§ **How to complete this task**: Using the listing below, print exactly everything from the line with "Live A549 human" down to the line with "Why this movie was taken", both included, and nothing more.

§ **Extracted information**:
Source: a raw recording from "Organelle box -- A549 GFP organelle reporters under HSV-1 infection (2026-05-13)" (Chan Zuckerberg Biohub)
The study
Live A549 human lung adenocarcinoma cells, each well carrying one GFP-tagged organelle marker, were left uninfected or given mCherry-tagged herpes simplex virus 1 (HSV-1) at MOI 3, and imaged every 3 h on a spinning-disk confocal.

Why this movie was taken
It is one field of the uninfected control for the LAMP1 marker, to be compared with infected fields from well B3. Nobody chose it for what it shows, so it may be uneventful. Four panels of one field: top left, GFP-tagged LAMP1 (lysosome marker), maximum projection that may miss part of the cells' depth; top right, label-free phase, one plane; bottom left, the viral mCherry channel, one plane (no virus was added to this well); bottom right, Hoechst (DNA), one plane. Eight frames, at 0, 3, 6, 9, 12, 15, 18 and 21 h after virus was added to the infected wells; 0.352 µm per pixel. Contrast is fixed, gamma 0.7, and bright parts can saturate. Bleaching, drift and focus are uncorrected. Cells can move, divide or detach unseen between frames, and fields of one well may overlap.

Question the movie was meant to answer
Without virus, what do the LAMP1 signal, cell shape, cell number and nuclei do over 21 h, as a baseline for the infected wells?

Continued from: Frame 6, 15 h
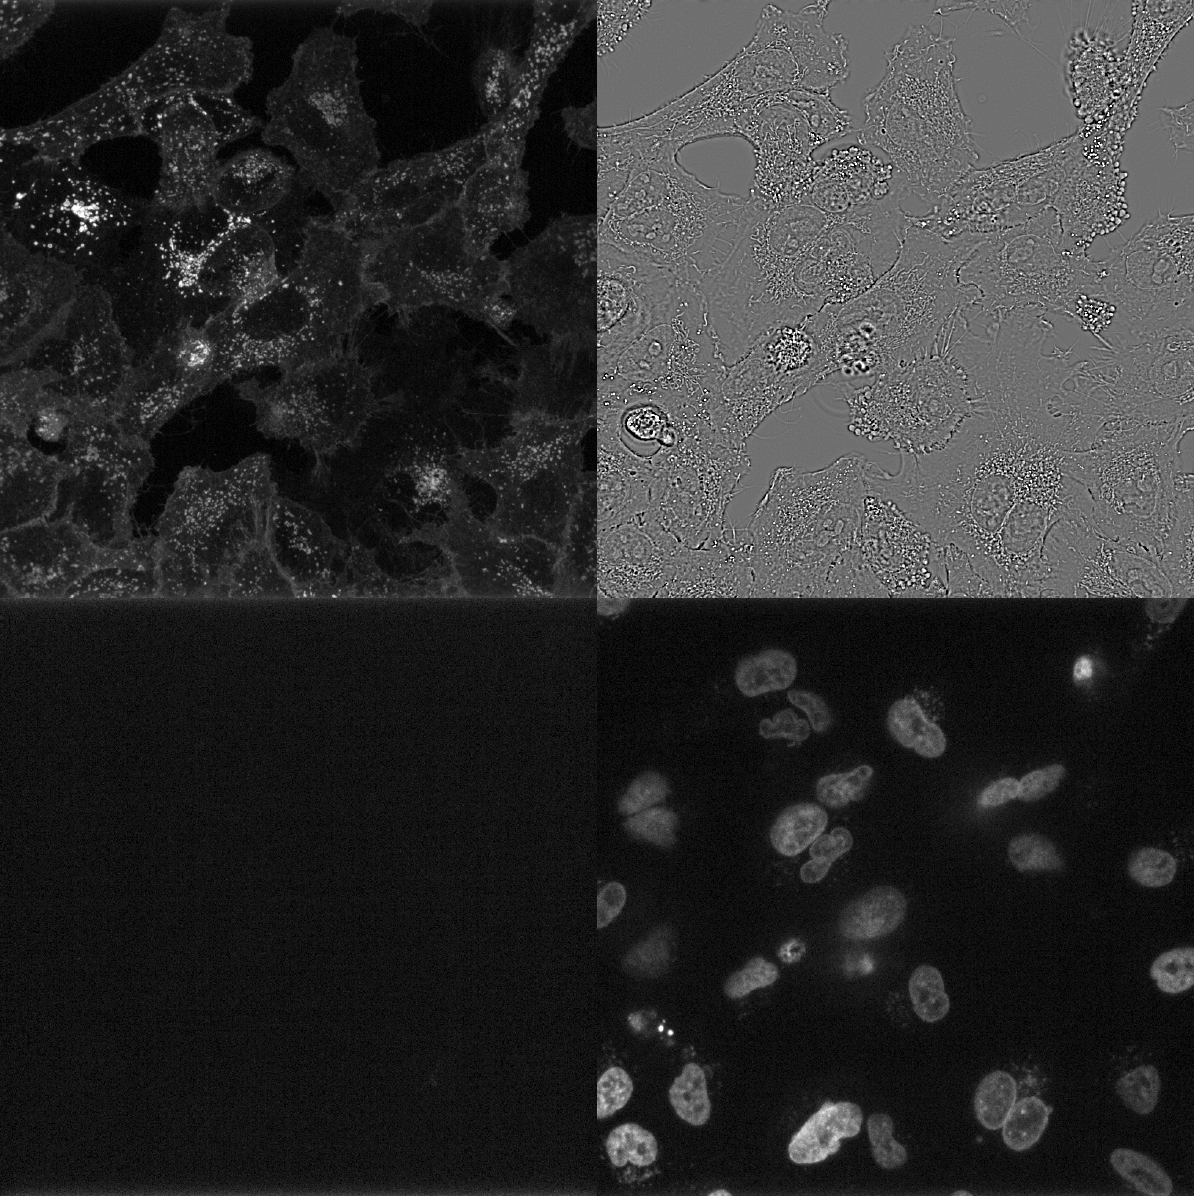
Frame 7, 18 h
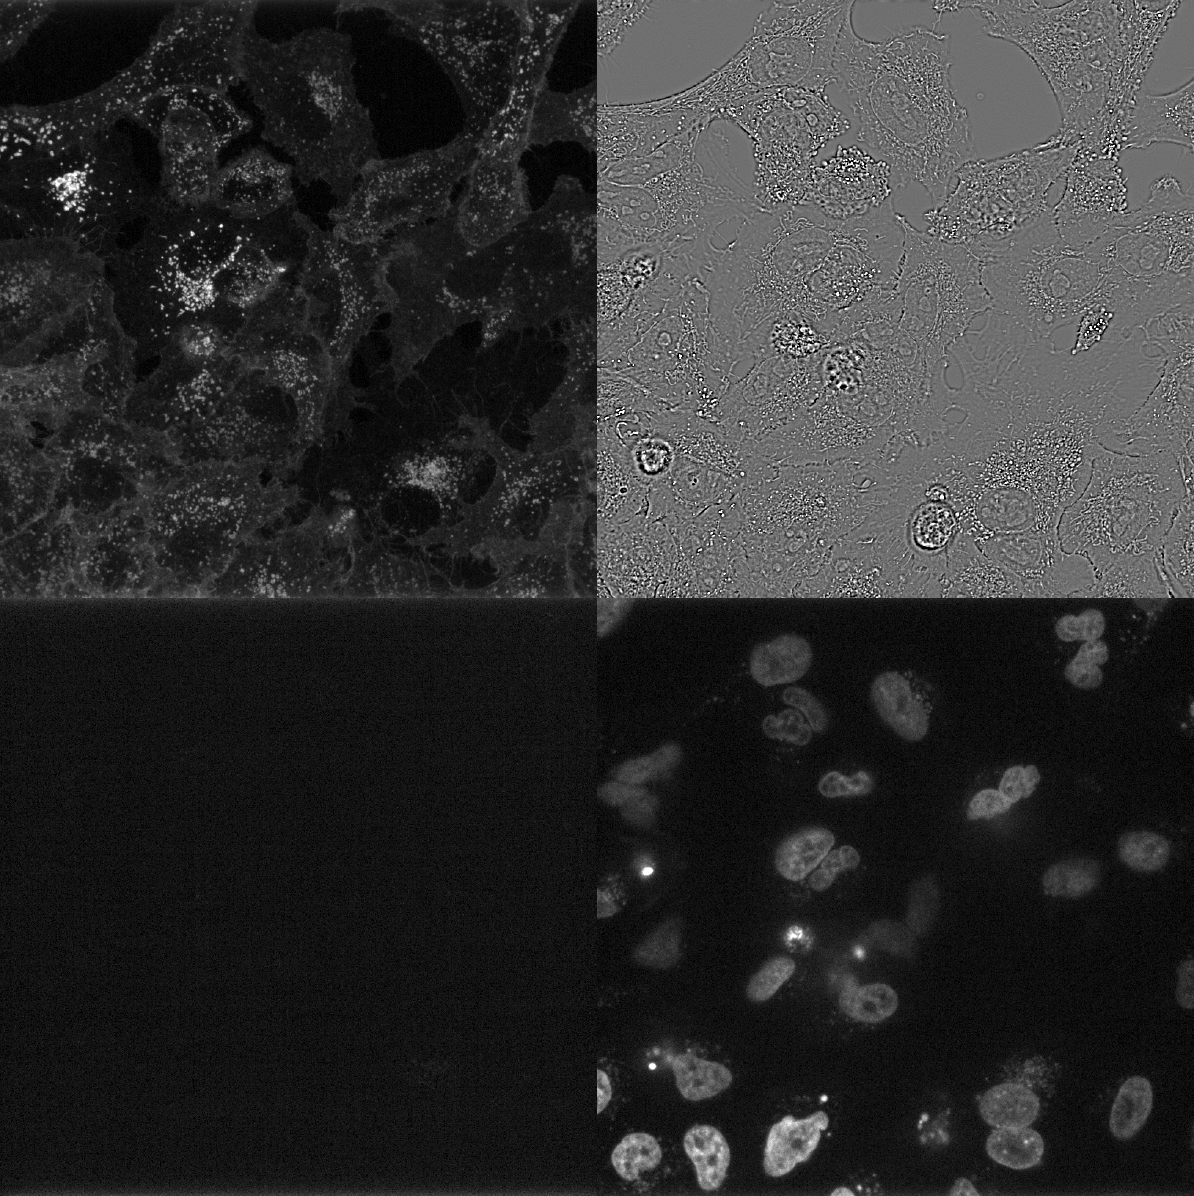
The uninfected sheet is closing while individual cells still divide or die. The lower gap is now covered: the ruffled cell on its far side has lost its spiky margin and spread in, its nucleus shifting roughly 20 µm, so migration and spreading, rather than new cells, probably account for most of the closure.

The rounded top-right cell has respread, and two lobed nuclei lie together where its compact DNA was, with nearly equal Hoechst signals that are each about a third of the single large nucleus present there at 12 h. That favours mitosis over death, though a single binucleate cell remains possible because no division was seen. Beside the central bodies, a large nucleus has given way to two dim, out-of-focus, adjoining nuclei, which could be another division or cells sliding over one another.

Near the bottom, the narrow, beaded cell and its small nucleus are gone. A rounded body with dim, fragmented DNA lies nearly 20 µm away, probably that cell undergoing apoptosis. Another body with intense DNA appears on the left, its origin unclear. In the central body, DNA has become brighter and LAMP1 weaker by about a third, fitting progressive breakdown of a corpse, though focus could contribute.

Living cells keep punctate, often perinuclear lysosomes, and the viral channel stays blank.

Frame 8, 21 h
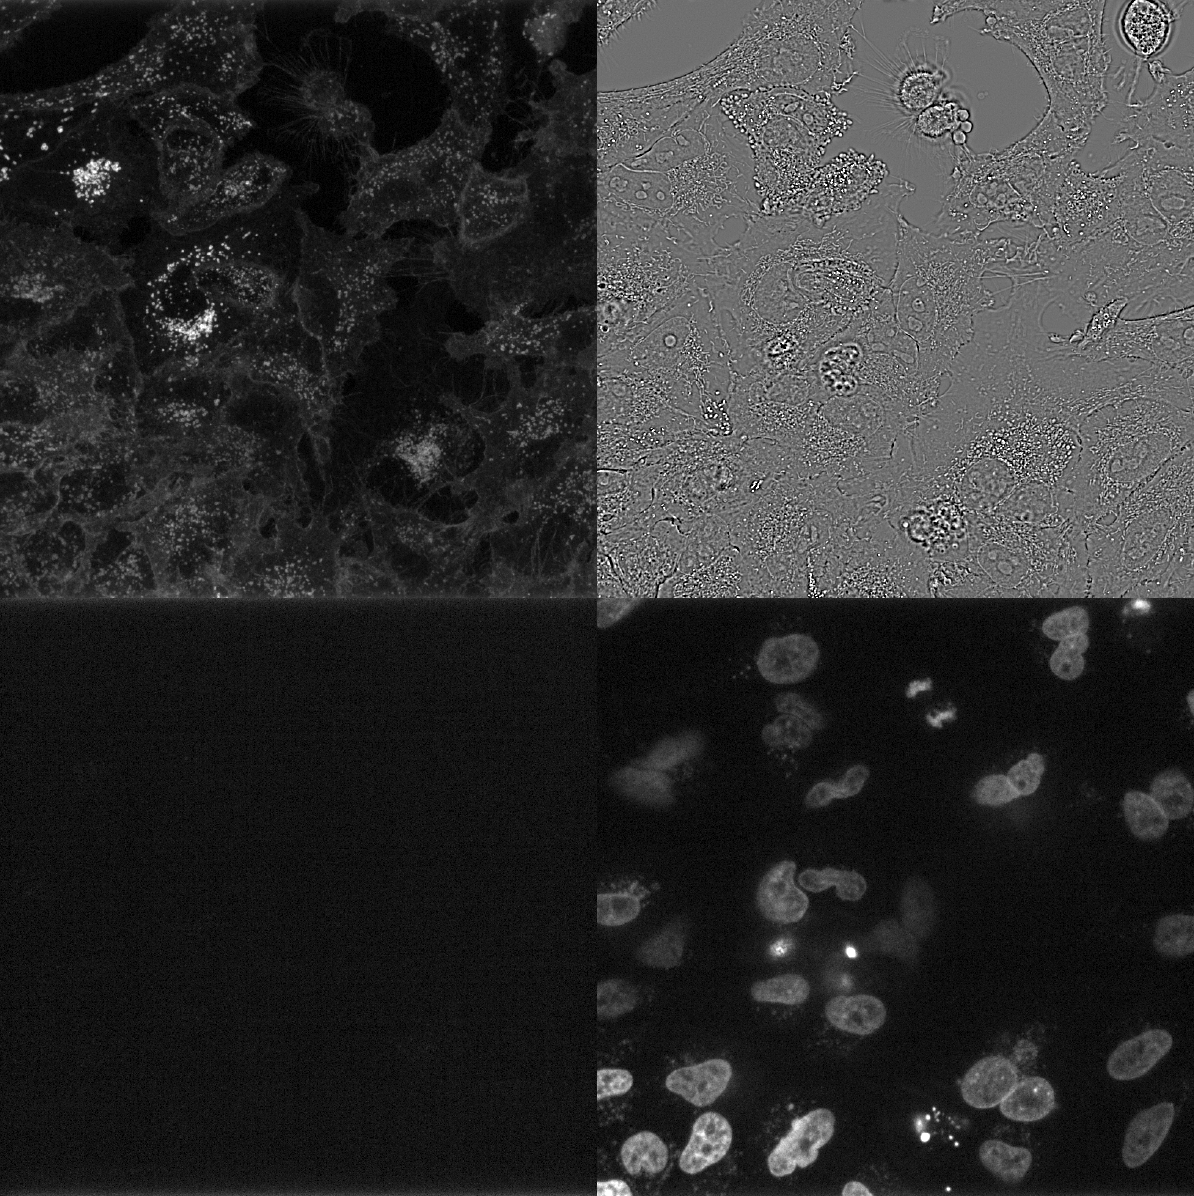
One uninfected cell is caught dividing, the first unambiguous mitosis in this field. The broad cell at the upper gap had a large oval nucleus at 18 h. Now two parallel, condensed chromatin plates of similar Hoechst signal lie about 13 µm apart in two joined, rounded, blebbing halves, fitting late anaphase or telophase with cytokinesis under way. Radiating retraction fibres carry LAMP1 signal, probably surface protein, and keep the rounded cell tethered. Its withdrawal enlarges the gap.

The body near the bottom now has brighter, scattered DNA fragments, strengthening apoptosis. Both intense DNA spots on the left have gone, perhaps through detachment or clearance. A new rounded, tethered body at the upper right has compact, off-centre DNA and could be dying or mitotic.

In the central LAMP1-bright cell, lysosomes curve around a newly indented nucleus beside a lobed one. In phase the neighbour is a lens-shaped body with concentric borders, wrapped by the bright cell's granular, thread-like organelles. Cell-in-cell engulfment would explain this, since a crescent-shaped host nucleus is typical of entosis (PMC10907354), but overlap of two cells remains possible. The viral channel stays blank, so rounding, DNA condensation and death all occur without HSV-1.

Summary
These uninfected A549 cells behave as a motile epithelial population: they adhere, retract, respread, divide and die, while lysosomes carry cargo and move around the nucleus, as known from other work. At 0 h they form loose islands. By 6 h cells migrate in and bridge gaps, although some contacts later break. Two cells retract sharply at 12 h and respread by 15 h, and the lower gap closes by 18 h, mainly through migration and spreading. At 21 h, separated chromatin plates in two joined, rounded halves show one clear division. Earlier, condensed DNA is followed by paired nuclei of equal Hoechst signal at the left edge (12–15 h) and top right (15–18 h), probably two more mitoses. Death runs alongside growth: a rounded body with compact DNA appears at 3 h, others follow at 15 h, and DNA fragments scatter near the bottom at 18–21 h, fitting apoptosis. In living cells LAMP1 stays punctate, but its arrangement shifts between one-sided, ringed and compact perinuclear clusters, probably by microtubule transport.

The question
The movie answers partly. Lysosomes stay punctate throughout, with large differences between cells, but LAMP1 is not flat: its mean signal within cells falls by about 30% over 21 h and the brightest puncta dim by nearly half, while the whole-field total rises by about a tenth because cells cover more of the view. Three other uninfected fields of this well show the same fall within cells (30–41%), so any infected-well decline must be compared with it. Bleaching, thinner cells, focus or real loss could cause it. Cells go from islands covering about half the field at 0 h to a nearly continuous sheet by 18–21 h, with retraction or rounding at 0, 12, 15 and 21 h. Nuclei in view, partial ones included, rise from about 24 to the high thirties, but immigration and division cannot be separated. Most stay oval or lobed; condensed, clumped or fragmented DNA is occasional and occurs at most time points. The viral channel stays at background. One field with 3 h gaps cannot give baseline rates, or say what infection changes.

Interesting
1. Paired nuclei persist. The large lower cell has two throughout, from 0 to 21 h; the left-edge cell has bar-like DNA at 12 h, then from 15 to 21 h two adjacent nuclei sharing one lysosome cluster. This could mean failed cytokinesis. I am fairly confident the lower cell is binucleate, less so about the cause. Test with a membrane marker and 5–10 min imaging.

2. The LAMP1-bright central cell has a second nucleus beside its own from 12 h, and by 21 h its nucleus is indented and its lysosomes and other organelles curve around a lens-shaped neighbour. A crescent host nucleus is typical of entosis (PMC10907354), but overlap could also explain this; confidence is low to moderate. Test with z-stacks and two-colour mixed cultures.

3. At 15 h a body on the central strip has granular DNA within concentrated LAMP1; by 18 h its DNA brightens as LAMP1 weakens. Neighbours may digest corpses, or the dying cell's own lysosomes may collapse around its DNA. Confidence is low to moderate. Test with pH-sensitive-labelled apoptotic cells, caspase reporters and lysosomal inhibition.

§ **Response to the exercise**:
Live A549 human lung adenocarcinoma cells, each well carrying one GFP-tagged organelle marker, were left uninfected or given mCherry-tagged herpes simplex virus 1 (HSV-1) at MOI 3, and imaged every 3 h on a spinning-disk confocal.

Why this movie was taken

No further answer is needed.